O ministro consignou que a manutenção da prisão domiciliar mostra-se razoável, adequada e proporcional, especialmente porque, afastados os impedimentos anteriores e presentes as excepcionalidades humanitárias, sua concessão permanece viável inclusive para condenados em regime fechado. Essa fundamentação reafirma o entendimento do STF sobre a compatibilidade entre regime domiciliar humanitário e condenações severas.

Histórico processual do ex-presidente

Bolsonaro cumpre atualmente uma pena de 27 anos e 3 meses de prisão. Desde 24 de março do corrente ano, encontra-se sob regime de prisão domiciliar humanitária, tendo permanecido anteriormente custodiado na Superintendência da Polícia Federal e posteriormente transferido para uma sala de Estado-Maior no 19º Batalhão da Polícia Militar, situado no Complexo Penitenciário da Papuda, em Brasília.

Incidente com arma em junho

Entre os elementos considerados para análise estava a apreensão de uma pistola registrada em nome de Bolsonaro, interceptada em 15 de junho durante abordagem da Polícia Militar do Distrito Federal. O equipamento estava sob posse de um militar lotado no Gabinete de Segurança Institucional (GSI) e não apresentava o certificado de registro durante a fiscalização.
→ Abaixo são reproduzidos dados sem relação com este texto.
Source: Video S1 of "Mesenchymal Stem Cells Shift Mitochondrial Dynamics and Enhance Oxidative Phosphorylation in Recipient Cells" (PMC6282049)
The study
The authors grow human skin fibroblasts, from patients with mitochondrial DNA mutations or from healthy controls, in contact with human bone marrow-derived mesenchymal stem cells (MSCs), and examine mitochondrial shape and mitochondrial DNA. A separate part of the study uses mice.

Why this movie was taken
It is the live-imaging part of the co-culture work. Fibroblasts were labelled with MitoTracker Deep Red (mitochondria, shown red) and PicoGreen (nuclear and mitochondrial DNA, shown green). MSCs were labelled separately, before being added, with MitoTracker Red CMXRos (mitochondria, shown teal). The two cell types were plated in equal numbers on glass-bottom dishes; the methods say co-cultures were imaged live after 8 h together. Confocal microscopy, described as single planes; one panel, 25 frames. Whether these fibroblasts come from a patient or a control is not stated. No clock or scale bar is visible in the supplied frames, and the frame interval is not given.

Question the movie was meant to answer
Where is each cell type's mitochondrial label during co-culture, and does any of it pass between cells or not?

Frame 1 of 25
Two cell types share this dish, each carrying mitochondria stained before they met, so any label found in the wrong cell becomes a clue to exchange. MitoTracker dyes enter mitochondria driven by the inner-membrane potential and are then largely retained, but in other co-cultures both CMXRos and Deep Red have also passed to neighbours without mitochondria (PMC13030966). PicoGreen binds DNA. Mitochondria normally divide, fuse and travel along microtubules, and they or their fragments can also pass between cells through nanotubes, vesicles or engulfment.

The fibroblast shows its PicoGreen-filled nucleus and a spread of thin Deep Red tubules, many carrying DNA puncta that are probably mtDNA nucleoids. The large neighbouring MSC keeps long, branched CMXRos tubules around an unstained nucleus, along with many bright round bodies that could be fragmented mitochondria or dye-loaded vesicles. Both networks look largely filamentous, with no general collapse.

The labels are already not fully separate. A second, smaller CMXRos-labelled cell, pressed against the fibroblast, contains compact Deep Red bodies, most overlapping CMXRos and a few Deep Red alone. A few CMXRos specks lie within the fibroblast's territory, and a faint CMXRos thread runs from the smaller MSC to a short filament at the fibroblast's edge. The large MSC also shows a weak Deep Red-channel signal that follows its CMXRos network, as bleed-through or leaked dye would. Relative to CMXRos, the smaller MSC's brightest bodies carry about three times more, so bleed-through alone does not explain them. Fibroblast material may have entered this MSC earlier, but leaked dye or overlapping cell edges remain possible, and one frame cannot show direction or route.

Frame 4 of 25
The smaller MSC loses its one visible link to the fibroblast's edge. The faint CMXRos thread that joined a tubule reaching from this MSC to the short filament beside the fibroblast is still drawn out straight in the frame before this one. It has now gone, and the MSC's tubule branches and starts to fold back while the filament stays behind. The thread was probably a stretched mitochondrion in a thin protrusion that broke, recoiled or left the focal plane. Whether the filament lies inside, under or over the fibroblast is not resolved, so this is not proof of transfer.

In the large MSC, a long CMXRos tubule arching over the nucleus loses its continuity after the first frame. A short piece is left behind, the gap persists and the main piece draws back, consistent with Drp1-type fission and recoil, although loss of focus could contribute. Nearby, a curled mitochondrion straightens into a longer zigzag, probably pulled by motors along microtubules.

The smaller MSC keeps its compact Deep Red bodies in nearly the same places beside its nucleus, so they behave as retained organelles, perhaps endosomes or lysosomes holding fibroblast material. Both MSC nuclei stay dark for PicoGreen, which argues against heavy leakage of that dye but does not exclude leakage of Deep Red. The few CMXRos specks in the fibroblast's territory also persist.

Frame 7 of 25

A Polícia Civil do Distrito Federal abriu procedimento investigativo para apurar as circunstâncias do caso. Em seu depoimento, Bolsonaro confirmou a titularidade da arma, alegando haver solicitado apenas serviço de conserto. O ex-presidente declarou também manter o armamento em sua residência por razões de segurança pessoal.

Posicionamento da defesa e da PGR

A Procuradoria-Geral da República manifestou-se no sentido de que eventual análise de falta grave considerasse o resultado conclusivo da investigação em andamento. Recentemente, a defesa de Bolsonaro reforçou argumentações ao Supremo, sustentando a inexistência de irregularidade na manutenção da arma e afirmando que o episódio não deveria prejudicar a continuidade da prisão domiciliar.

Os advogados do ex-presidente ressaltam que o equipamento encontrava-se devidamente registrado conforme normas legais vigentes, e que Bolsonaro não teria recebido comunicação formal sobre qualquer suspensão ou cassação de seu registro de colecionador. Essa argumentação buscava neutralizar potencial impacto negativo do incidente na decisão de Moraes sobre a revogação do CAC.

Condenação e regime de cumprimento

A Primeira Turma do Supremo Tribunal Federal fixou a pena de Bolsonaro em 27 anos e três meses em regime inicial fechado, correspondendo a 24 anos e nove meses de reclusão e 2 anos e seis meses de detenção, acrescidos de 124 dias-multa equivalentes a dois salários mínimos. Os ministros acompanharam o voto do relator Alexandre de Moraes nessa fixação de pena, fundamentada na condenação por tentativa de golpe de Estado após derrota nas eleições presidenciais de 2022.